WORK ORDER: Only the lines below between the one holding "The authors put" and the one holding "Frame 16 of 16", inclusive, are to be reproduced word for word; the pictures are to be left out.

DATASET CONTENT section start

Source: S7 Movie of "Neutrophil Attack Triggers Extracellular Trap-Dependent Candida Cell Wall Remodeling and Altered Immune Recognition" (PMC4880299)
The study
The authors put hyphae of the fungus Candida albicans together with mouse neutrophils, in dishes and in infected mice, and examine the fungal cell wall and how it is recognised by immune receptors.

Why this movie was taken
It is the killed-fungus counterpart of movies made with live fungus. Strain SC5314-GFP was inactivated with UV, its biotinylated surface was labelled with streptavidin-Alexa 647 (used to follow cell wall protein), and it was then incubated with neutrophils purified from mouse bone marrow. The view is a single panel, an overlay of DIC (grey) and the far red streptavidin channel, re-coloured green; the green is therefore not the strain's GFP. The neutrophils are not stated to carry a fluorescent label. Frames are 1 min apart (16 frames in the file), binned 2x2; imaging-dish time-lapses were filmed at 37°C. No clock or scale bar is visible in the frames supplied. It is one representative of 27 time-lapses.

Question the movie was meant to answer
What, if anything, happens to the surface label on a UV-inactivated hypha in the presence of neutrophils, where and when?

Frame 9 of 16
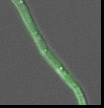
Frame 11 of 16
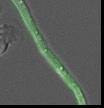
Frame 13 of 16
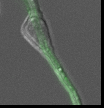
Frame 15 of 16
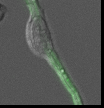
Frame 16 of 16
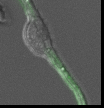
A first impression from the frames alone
A dead hypha loses its surface label almost completely and only where a neutrophil holds it. Seen: the coat is continuous at first touch (frame 12), fades under the spread cell from frame 13 and is effectively absent there by frame 16, while wall beyond both ends stays labelled. The notes put it at about 45, 15, 6 and 1% of the pre-contact level relative to free wall. Slow, even bleaching cannot give this pattern. Established: a UV-killed hypha cannot mount active remodelling, so the neutrophil alone can apparently produce the loss. Inference: the cell creates a confined zone of proteolysis or oxidation. A thin cell that stays transparent in DIC is unlikely to block nearly all far-red light, which argues further against shading.

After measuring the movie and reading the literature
White cell strips label from dead fungus
In this movie, a neutrophil wrapped on one UV-killed Candida thread makes the fluorescent surface label under it vanish within about four minutes while label beyond the cell stays, which is the result the paper itself used this movie to show and plotted for 27 time-lapses.

What is not tested comes first. The supplied movies hold one UV-killed hypha and one sustained attachment. The cell never leaves, nothing is re-stained, and no inert covering cell or knockout neutrophil is used on a stated UV-killed hypha. The pixels therefore show where and when signal is lost, not why.

What is seen is clear. In the separate far-red channel (same field), label is unchanged when the neutrophil first touches from the side in frame 12. Once the cell wraps the hypha, the core of the contact falls to 51, 18, 7.5 and about 1% in frames 13 to 16, after correction for fading of free wall. Wall above the cell stays at 0.95-1.09. The dark stretch widens to roughly the cell's outline, with graded rather than sharp edges. The final 1% is unsafe because the background is clipped to zero. The first reader's description stands.

Lamp bleaching is about 5% per frame and uniform. Shading is unlikely, since label is still visible when a cell already covers the wall and then fades, and in the paper label is low at unmasked sites even after neutrophils are lysed (Fig 2; live fungus). Two live hyphae repeat the local loss: streptavidin in S2 and Hwp1-GFP in S4.

The reader's interpretation is partly supported. That the fungus need not be active fits this hypha and the paper's 27. 'Proteolysis or oxidation' can be narrowed from the paper, not from this movie: neutrophils without three active serine proteases lose no ability to strip label, while gp91phox-/- neutrophils do so at about 48% of sites against 95%. The remaining half of sites speaks against oxidase as the sole cause. A confined zone is inference, in line with macrophage phagosomes on killed hyphae (PMC5897098). Whether protein leaves or the dye is destroyed early is open: mean Hwp1-GFP keeps about 60% when streptavidin is near 10% (Fig 1H), yet in S4 Hwp1-GFP nearly vanishes too.

Nothing here is new. The movie's title states it, the text concludes it from this movie, Fig 5C plots 27 time-lapses (about 75, 32 and 17% against 86% in controls), and Fig 5D appears to show this cell. Observation confirmed; low interest as a discovery. Re-staining UV-killed hyphae within minutes of attack would separate dye destruction from protein loss.

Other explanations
(1) Photobleaching: present, about 5% per frame, but uniform; cannot give the local fall. <1%. (2) Shading by the cell: untested by recovery. Against: signal is still about 0.5 (main, frame 13) or 0.88 (S2, frame 2) when the cell already overlies the wall and then falls further under it; gp91phox-/- cells overlie visible label (S5 Fig E); label is still absent after neutrophil lysis at unmasked sites (Fig 2A-C; live fungi, 2.5 h). Green persisting in S1 is not used: it may be neutrophil fluorescence. <3%. (3) Defocus: explains whole-frame dips, not local near-zero. 3%. (4) Dye destruction with protein left in place: for, mean Hwp1-GFP stays about 60% when streptavidin is about 10% (Fig 1H) and loss depends on oxidase; against, in S4 Hwp1-GFP itself falls to a few percent (GFP can also be oxidised, so this is not decisive) and S1 Fig legend and text report protein-loss controls (after incubation and lysis, not minutes; figure not viewable). 20% as main cause early. (5) Serine proteases: disfavoured by DPPI knockout; other proteases open. 5-10%.

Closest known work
PMC4880299 (source, opened): same finding, same movie, quantified at 27 sites. Nothing in the observation is left as new; only the along-hypha gradient is not plotted there. PMC5897098 (opened): nearest other paper; macrophages form unsealed tubular phagosomes around Candida hyphae and superoxide product collects inside, shown with killed hyphae; differs: macrophages, no surface-label loss. PMC5839695 (opened): neutrophil-like cells oxidise roGFP2 in bacteria within seconds via NOX2 and MPO; differs: bacteria, intracellular probe. PMC6067721 (opened): same group cites the source for remodelling triggered by neutrophil attack; no killed hyphae. PMC8053999 (opened): macrophage folding of hyphae; only a reference matched, no label loss.

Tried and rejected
Overlay mixing: rejected, separate channel S8 is identical. Lasting dent after the frame-3 touch: none, n=1. Large black-level offset: fit of frame 11 on frame 1 (slope 0.61, intercept +34, r 0.91) shows none, but clipped zeros make the final 1% unsafe. Damage spreading beyond the cell: edges are graded but within alignment error, so not claimed. S1 green as a shading control: rejected as ambiguous. My earlier contrast that Hwp1-GFP is spared was weakened after S4 was measured. Correction: eight literature searches were run, not seven; none gave a closer report than the source.

DATASET CONTENT section end

OUTPUT OF THE EXERCISE:
The authors put hyphae of the fungus Candida albicans together with mouse neutrophils, in dishes and in infected mice, and examine the fungal cell wall and how it is recognised by immune receptors.

Why this movie was taken
It is the killed-fungus counterpart of movies made with live fungus. Strain SC5314-GFP was inactivated with UV, its biotinylated surface was labelled with streptavidin-Alexa 647 (used to follow cell wall protein), and it was then incubated with neutrophils purified from mouse bone marrow. The view is a single panel, an overlay of DIC (grey) and the far red streptavidin channel, re-coloured green; the green is therefore not the strain's GFP. The neutrophils are not stated to carry a fluorescent label. Frames are 1 min apart (16 frames in the file), binned 2x2; imaging-dish time-lapses were filmed at 37°C. No clock or scale bar is visible in the frames supplied. It is one representative of 27 time-lapses.

Question the movie was meant to answer
What, if anything, happens to the surface label on a UV-inactivated hypha in the presence of neutrophils, where and when?

Frame 9 of 16
Frame 11 of 16
Frame 13 of 16
Frame 15 of 16
Frame 16 of 16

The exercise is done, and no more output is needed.